§ **Task brief**
Copy the data that follows exactly. Include no pictures.

***** Data for this task *****

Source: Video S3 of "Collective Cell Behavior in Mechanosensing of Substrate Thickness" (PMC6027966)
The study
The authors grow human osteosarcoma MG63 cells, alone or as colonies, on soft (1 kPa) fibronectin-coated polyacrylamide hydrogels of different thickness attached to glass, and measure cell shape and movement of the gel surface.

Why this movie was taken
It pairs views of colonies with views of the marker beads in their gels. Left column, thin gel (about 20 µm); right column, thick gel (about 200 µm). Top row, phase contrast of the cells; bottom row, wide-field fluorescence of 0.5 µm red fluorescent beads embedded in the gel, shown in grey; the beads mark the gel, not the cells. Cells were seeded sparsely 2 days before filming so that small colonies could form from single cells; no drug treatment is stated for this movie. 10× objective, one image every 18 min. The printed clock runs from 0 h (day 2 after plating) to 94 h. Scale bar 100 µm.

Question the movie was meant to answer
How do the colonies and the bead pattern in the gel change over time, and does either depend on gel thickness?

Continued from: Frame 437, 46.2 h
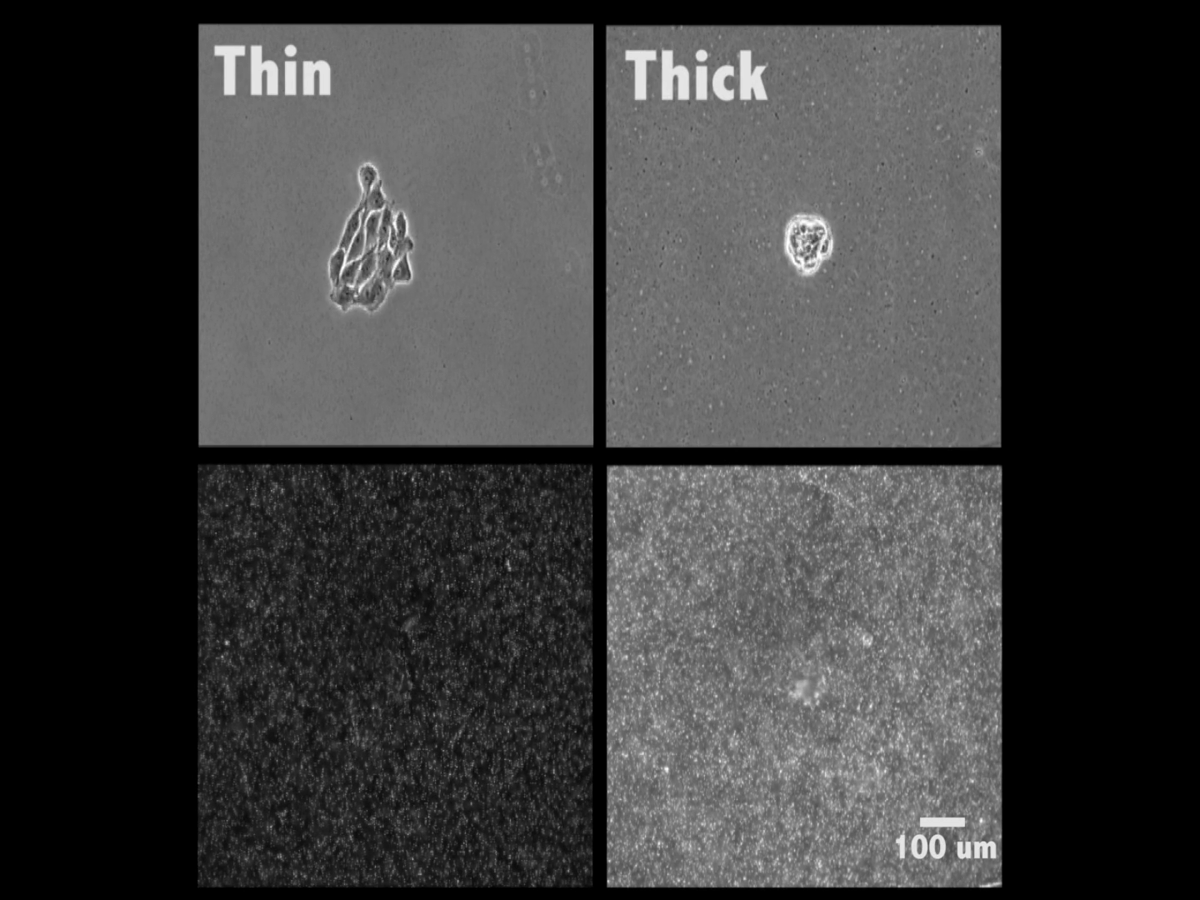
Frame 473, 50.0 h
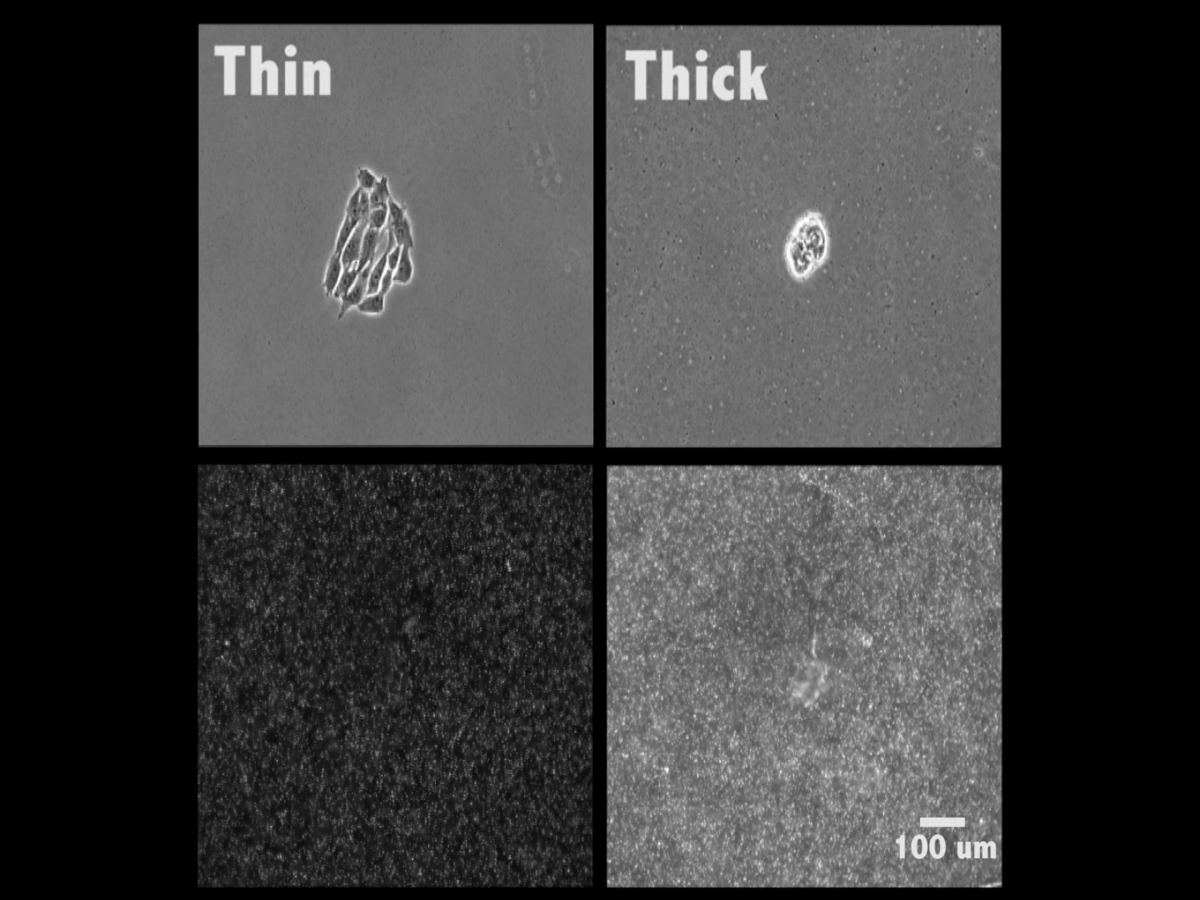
The colony on the thin gel consolidates its latest outreach: the lead cell loses its narrow neck as neighbours move up beside it. Its head briefly becomes compact and bright around 47 h, then tapers, and by about 49 h two pointed cells share a blunt front. Followers lie nearly parallel along the colony's axis, with clefts between them, and a short spike appears at the opposite end by 50 h. Opposed pulling at both ends, passed through cell–cell contacts, probably aligns them. Length stays near 240 µm, so this is filling in rather than migration.

The thick-gel cells go from round to a slim lozenge by 48 h, then a broader oval, still bright-rimmed and cohesive.

Beside them, a thin bead streak appears around 48.7 h and lasts to 50 h, reaching about 40 µm beyond the cells with no matching protrusion. This strengthens the case for local gel creasing under cell traction. Beads out to 50 µm from the thick-gel edge lie 4–4.5 µm inward, while those at the thin-gel edge stay near 1 µm. Faint thin-gel streaks under the colony fade, perhaps as strain relaxes.

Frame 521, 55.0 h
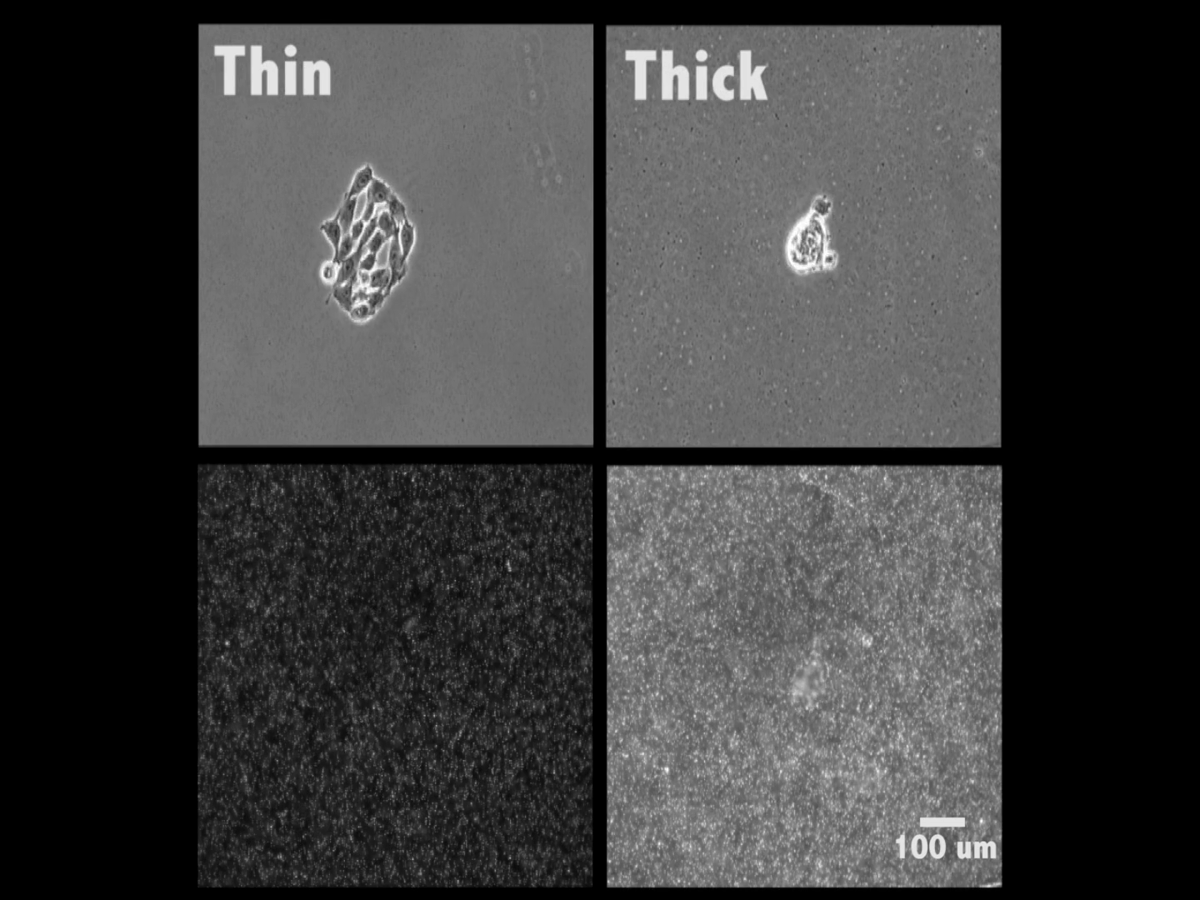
A cell on the thick gel pushes out of its cluster, the first lasting outreach there since the earlier slender process withdrew. The cluster stays oval at first, then bulges at one end by about 52 h. By 55 h a small, dark cell body sits at the end of a neck, while a second, rounder body protrudes near the other end. Cohesion still holds the group, now about 130 µm long. The bead streak reported at 50 h fades from about 52.5 h, yet it lay roughly where this cell later emerged. A process too thin to resolve may have gripped and strained the gel first, but one coincidence cannot prove that.

The thin-gel colony widens slightly and its parallel followers shorten into a looser, polygonal network with internal gaps, while length stays near 250 µm. Tension is probably now shared in several directions. A flank cell spreads into a point, and below it another rounds up over about 2 h into a bright ball, either mitotic or detaching.

Beads near the thick-gel edge remain about 4 µm inward, so the outreach does not release the gel. At the thin-gel edge the shift is about 1.5 µm, and the hazy mark there holds still.

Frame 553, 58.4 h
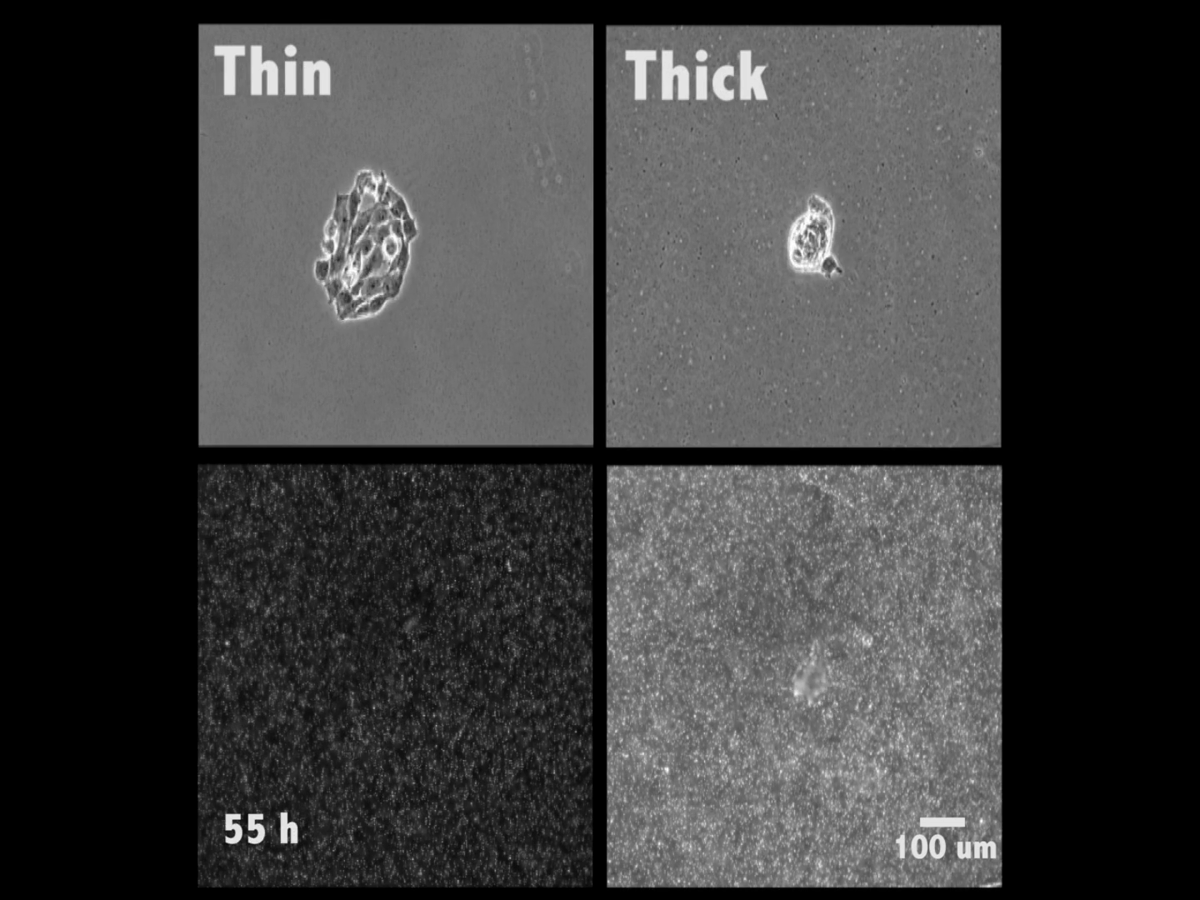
Several thin-gel cells divide in turn while their neighbours close the gaps in the colony. A flank cell rounds up around 56 h and splits within about half an hour. A round cell at the blunt end is replaced by two adjoining cells between 56.3 and 57.6 h, and a ball on the other flank becomes two stacked cells by 57.8 h. Further bright, round cells appear inside the colony late on. The flank ball reported at 55 h dims within about an hour, and a darker cell occupies its place. This cluster of mitoses suits a clone whose cells are still partly in step. Length holds near 250 µm while the pointed end blunts and the colony broadens slightly, so new cells fill it in rather than carry it outward.

The necked thick-gel cell is drawn back into a broad taper late in the interval, so its outreach was not lasting. The opposite side body instead moves outward as a dark, pointed cell, probably gripping the gel.

The thick-gel patch sharpens into a peaked shape as its cells rearrange, and beads around it are drawn in farther, to about 5 µm within 50 µm of the edge. At the thin-gel edge the shift stays near 1.5 µm. The printed clock reads 55 h.

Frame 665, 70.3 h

*****

§ **Solution to the problem**
Source: Video S3 of "Collective Cell Behavior in Mechanosensing of Substrate Thickness" (PMC6027966)
The study
The authors grow human osteosarcoma MG63 cells, alone or as colonies, on soft (1 kPa) fibronectin-coated polyacrylamide hydrogels of different thickness attached to glass, and measure cell shape and movement of the gel surface.

Why this movie was taken
It pairs views of colonies with views of the marker beads in their gels. Left column, thin gel (about 20 µm); right column, thick gel (about 200 µm). Top row, phase contrast of the cells; bottom row, wide-field fluorescence of 0.5 µm red fluorescent beads embedded in the gel, shown in grey; the beads mark the gel, not the cells. Cells were seeded sparsely 2 days before filming so that small colonies could form from single cells; no drug treatment is stated for this movie. 10× objective, one image every 18 min. The printed clock runs from 0 h (day 2 after plating) to 94 h. Scale bar 100 µm.

Question the movie was meant to answer
How do the colonies and the bead pattern in the gel change over time, and does either depend on gel thickness?

Continued from: Frame 437, 46.2 h
Frame 473, 50.0 h
The colony on the thin gel consolidates its latest outreach: the lead cell loses its narrow neck as neighbours move up beside it. Its head briefly becomes compact and bright around 47 h, then tapers, and by about 49 h two pointed cells share a blunt front. Followers lie nearly parallel along the colony's axis, with clefts between them, and a short spike appears at the opposite end by 50 h. Opposed pulling at both ends, passed through cell–cell contacts, probably aligns them. Length stays near 240 µm, so this is filling in rather than migration.

The thick-gel cells go from round to a slim lozenge by 48 h, then a broader oval, still bright-rimmed and cohesive.

Beside them, a thin bead streak appears around 48.7 h and lasts to 50 h, reaching about 40 µm beyond the cells with no matching protrusion. This strengthens the case for local gel creasing under cell traction. Beads out to 50 µm from the thick-gel edge lie 4–4.5 µm inward, while those at the thin-gel edge stay near 1 µm. Faint thin-gel streaks under the colony fade, perhaps as strain relaxes.

Frame 521, 55.0 h
A cell on the thick gel pushes out of its cluster, the first lasting outreach there since the earlier slender process withdrew. The cluster stays oval at first, then bulges at one end by about 52 h. By 55 h a small, dark cell body sits at the end of a neck, while a second, rounder body protrudes near the other end. Cohesion still holds the group, now about 130 µm long. The bead streak reported at 50 h fades from about 52.5 h, yet it lay roughly where this cell later emerged. A process too thin to resolve may have gripped and strained the gel first, but one coincidence cannot prove that.

The thin-gel colony widens slightly and its parallel followers shorten into a looser, polygonal network with internal gaps, while length stays near 250 µm. Tension is probably now shared in several directions. A flank cell spreads into a point, and below it another rounds up over about 2 h into a bright ball, either mitotic or detaching.

Beads near the thick-gel edge remain about 4 µm inward, so the outreach does not release the gel. At the thin-gel edge the shift is about 1.5 µm, and the hazy mark there holds still.

Frame 553, 58.4 h
Several thin-gel cells divide in turn while their neighbours close the gaps in the colony. A flank cell rounds up around 56 h and splits within about half an hour. A round cell at the blunt end is replaced by two adjoining cells between 56.3 and 57.6 h, and a ball on the other flank becomes two stacked cells by 57.8 h. Further bright, round cells appear inside the colony late on. The flank ball reported at 55 h dims within about an hour, and a darker cell occupies its place. This cluster of mitoses suits a clone whose cells are still partly in step. Length holds near 250 µm while the pointed end blunts and the colony broadens slightly, so new cells fill it in rather than carry it outward.

The necked thick-gel cell is drawn back into a broad taper late in the interval, so its outreach was not lasting. The opposite side body instead moves outward as a dark, pointed cell, probably gripping the gel.

The thick-gel patch sharpens into a peaked shape as its cells rearrange, and beads around it are drawn in farther, to about 5 µm within 50 µm of the edge. At the thin-gel edge the shift stays near 1.5 µm. The printed clock reads 55 h.

Frame 665, 70.3 h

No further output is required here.